Author has written 6 stories for Bleach, Final Fantasy: Tactics Advance, D.Gray-Man, Persona Series, Megami Tensei, and Yu-Gi-Oh! 5D's.
My penname comes from a Stephen King novel. If you've read it, you'll understand.
Gender: For those of you who are confused... I am FEMALE. Thank you.
Race: 100 percent bonna fide... martian. :P
From: Lunar Station 03
Welcome to my crack archive! This is where every idea that's popped into my head that I'm embarassed to admit to having thought up goes to make friends with my Mountain Dew and Pixie sticks. As such, updates can be a bit random, as sometimes my brain has this annoying compulsion to march right ahead of the plot, leaving me behind to try and string the pieces together.
I'm going to be completely honest here... between work and class, I have little inspiration for writing. To anyone waiting for an update, I apologise, I am still working on most of my stories periodically. Except for Issues of Custody. I can say with about 90 percent certantity, that it is abandoned... By the time I'd slogged through the end of the Aizen arc, I'd almost completely lost interest in Bleach as a whole, and Orihime specifically. Again, I apologize, but I'd rather focus my efforts on stories with characters that still interest me.
Because I think this theory should be shared with the world at large...
Uchiha Sasuke - the Barbie of the Naruto universe. (WARNING: MAY CONTAIN SPOILERS!)

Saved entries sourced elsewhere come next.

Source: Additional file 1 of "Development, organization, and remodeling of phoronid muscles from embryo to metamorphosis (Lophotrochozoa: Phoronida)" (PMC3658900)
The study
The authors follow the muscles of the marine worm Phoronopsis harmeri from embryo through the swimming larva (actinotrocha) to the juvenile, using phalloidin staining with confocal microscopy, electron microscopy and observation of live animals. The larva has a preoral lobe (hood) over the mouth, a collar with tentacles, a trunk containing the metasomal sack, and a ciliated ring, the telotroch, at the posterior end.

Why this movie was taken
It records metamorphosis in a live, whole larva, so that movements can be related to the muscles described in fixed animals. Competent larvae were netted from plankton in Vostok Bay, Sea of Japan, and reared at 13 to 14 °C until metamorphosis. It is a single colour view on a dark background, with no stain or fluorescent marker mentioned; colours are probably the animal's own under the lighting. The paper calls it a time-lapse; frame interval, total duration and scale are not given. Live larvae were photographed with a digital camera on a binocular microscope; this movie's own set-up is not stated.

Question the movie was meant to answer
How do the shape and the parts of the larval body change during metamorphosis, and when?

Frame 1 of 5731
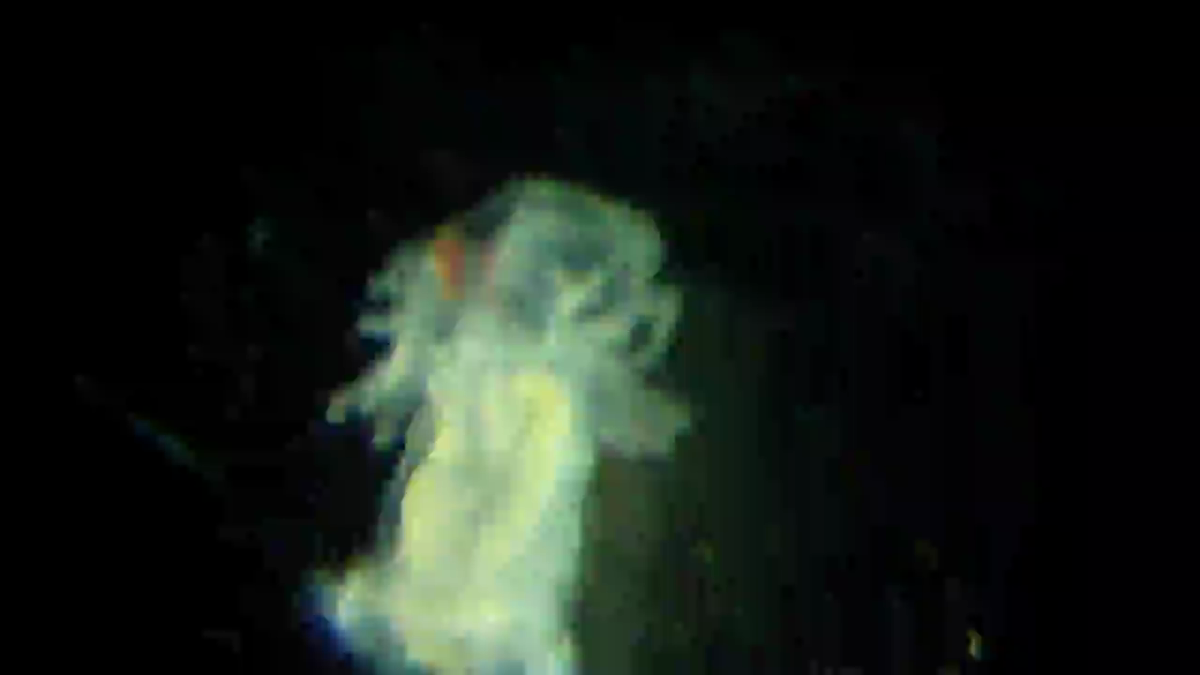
This is an actinotrocha, a swimming larva that already carries much of its future adult body folded inside it. The hood covers the mouth, ciliated tentacles on the collar collect food, and the telotroch's beating cilia drive swimming. Inside the trunk lies the metasomal sack, an inpocketing of the ventral body wall with its own muscles. In phoronids generally, metamorphosis turns this sack inside out within minutes: muscle contraction probably pressurises the body cavity fluid, and the emerging sack draws the gut into a U, bringing mouth and anus close together. The sack becomes the worm's trunk, while the hood and telotroch are lost or resorbed. The movie asks when each part changes and whether those movements fit the muscles mapped in fixed larvae.

At this moment the animal still has its larval plan. The hood is broad and domed, the tentacles splay from the collar on both sides, and the trunk is a straight column flaring posteriorly where the telotroch should be, partly out of view. No everted sack is visible along the trunk. Its dense contents are probably gut and packed sack, not separable here. The strongly pigmented patches near the hood base are probably blood-cell masses rich in haemoglobin. One frame cannot show whether muscles are already contracting.

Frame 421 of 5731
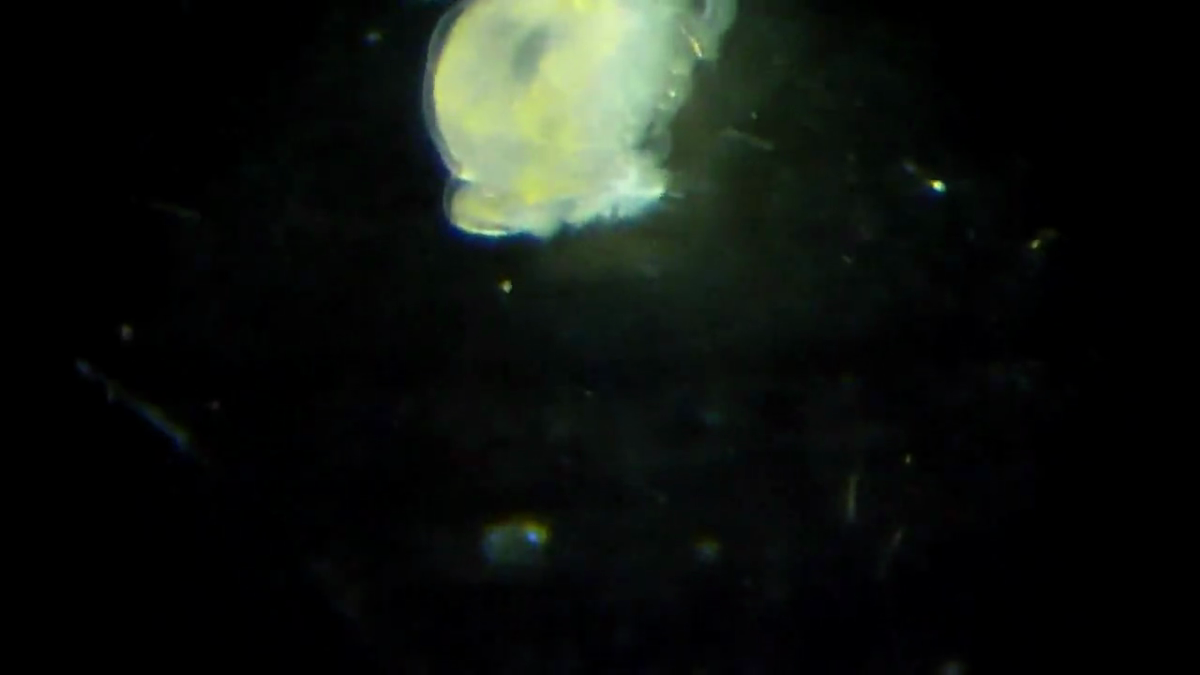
The larva's trunk seems to be contracting along its length while it still swims, probably the preparation for everting the sack. The trunk starts as a column, becomes a barrel and is nearly spherical by the later views, with the collar and telotroch drawn closer together. Longitudinal trunk muscles could do this. Because the enclosed body-cavity fluid cannot be compressed, shortening would widen the trunk and could raise the pressure that later drives the sack out; in this species a strong contraction of the larval muscles is known to precede eversion (PMC4618516). The animal also turns repeatedly, so foreshortening accounts for some of the rounding.

The telotroch, now clearly seen, keeps its dense ciliary fringe, consistent with continued swimming. Before the front end leaves view, the hood and tentacles are still intact, so their loss has not begun. No everted sack shows. The dark spot in the rounded trunk could be a gut lumen or a gap between folded organs; its identity is unclear. The pigment near the hood looks like one compact mass in most views, probably because the animal lies side-on: competent larvae of this species carry a pair of large red blood masses dorsolaterally (PMC3924620), and one would hide the other.

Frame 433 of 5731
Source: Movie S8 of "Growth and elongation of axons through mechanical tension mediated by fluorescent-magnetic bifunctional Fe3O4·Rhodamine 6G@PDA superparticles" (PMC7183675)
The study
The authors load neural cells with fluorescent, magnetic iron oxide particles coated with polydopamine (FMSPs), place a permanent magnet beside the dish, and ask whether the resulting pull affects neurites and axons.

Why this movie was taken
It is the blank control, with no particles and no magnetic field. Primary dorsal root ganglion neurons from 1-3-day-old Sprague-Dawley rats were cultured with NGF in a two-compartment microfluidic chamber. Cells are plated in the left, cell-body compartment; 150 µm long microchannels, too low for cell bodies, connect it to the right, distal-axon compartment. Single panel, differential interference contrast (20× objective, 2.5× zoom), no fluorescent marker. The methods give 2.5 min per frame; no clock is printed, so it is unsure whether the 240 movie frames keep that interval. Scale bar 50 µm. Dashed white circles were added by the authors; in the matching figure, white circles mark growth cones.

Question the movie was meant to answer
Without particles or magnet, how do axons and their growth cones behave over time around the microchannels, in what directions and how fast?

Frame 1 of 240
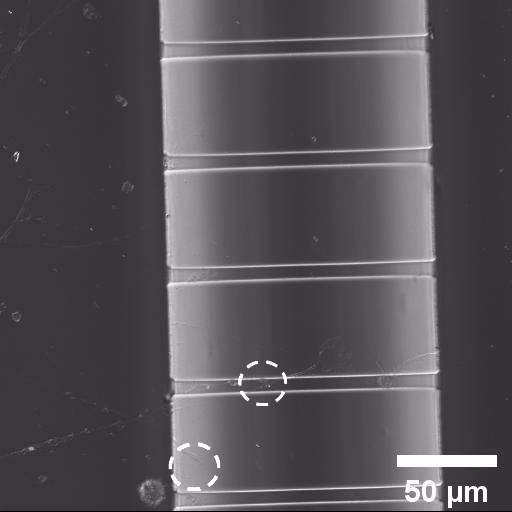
Sensory neurons from newborn rat dorsal root ganglia are regrowing axons here, with NGF sustaining them and nothing added to pull them. Each axon advances by its growth cone: actin polymerises at the leading edge, adhesions grip the substrate, and microtubules follow to consolidate new shaft. When grip or assembly fails, the tip stalls or retracts. Channel walls restrict the path but do not impose a direction, so this control asks what growth cones do by themselves, and how fast.

Outgrowth is already under way. In the cell-body compartment, thin neurites, including a beaded, probably bundled one, run toward the barrier; no neuronal soma is clearly identifiable. The circled growth cone inside a microchannel lies roughly 45 µm from the entrance, with small swellings behind it that could be varicosities or debris. The second circled tip lies between channels, just inside the barrier edge. Near the first, a fine process leaves the channel line and ends in a faint fan resembling a spread growth cone, and another filament lies near the exit. Some axons have therefore probably slipped under imperfectly sealed polymer, so not all are confined. No axons are evident in the open distal compartment. One frame cannot show which tips are advancing.

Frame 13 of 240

I kid you not. Do you remember those plastic icons of your youth that could change professions with a simple wardrobe alteration? Good! Now, think to what has happened before Sasuke has faced down against every villan he's taken out since the time skip. He altered his outfit to dress like they did. He did it to Orochimaru, he did it to Itachi, heck, he's probably going to show up for his final, epic battle against Naruto wearing a full-body Kyuubi plushie outfit. Take that mental picture with you in your head for the rest of the day.
And before you ask, I have nothing against pre-timeskip Sasuke. I just find his 'grown up' version to have the depth of personality of a plastic spork.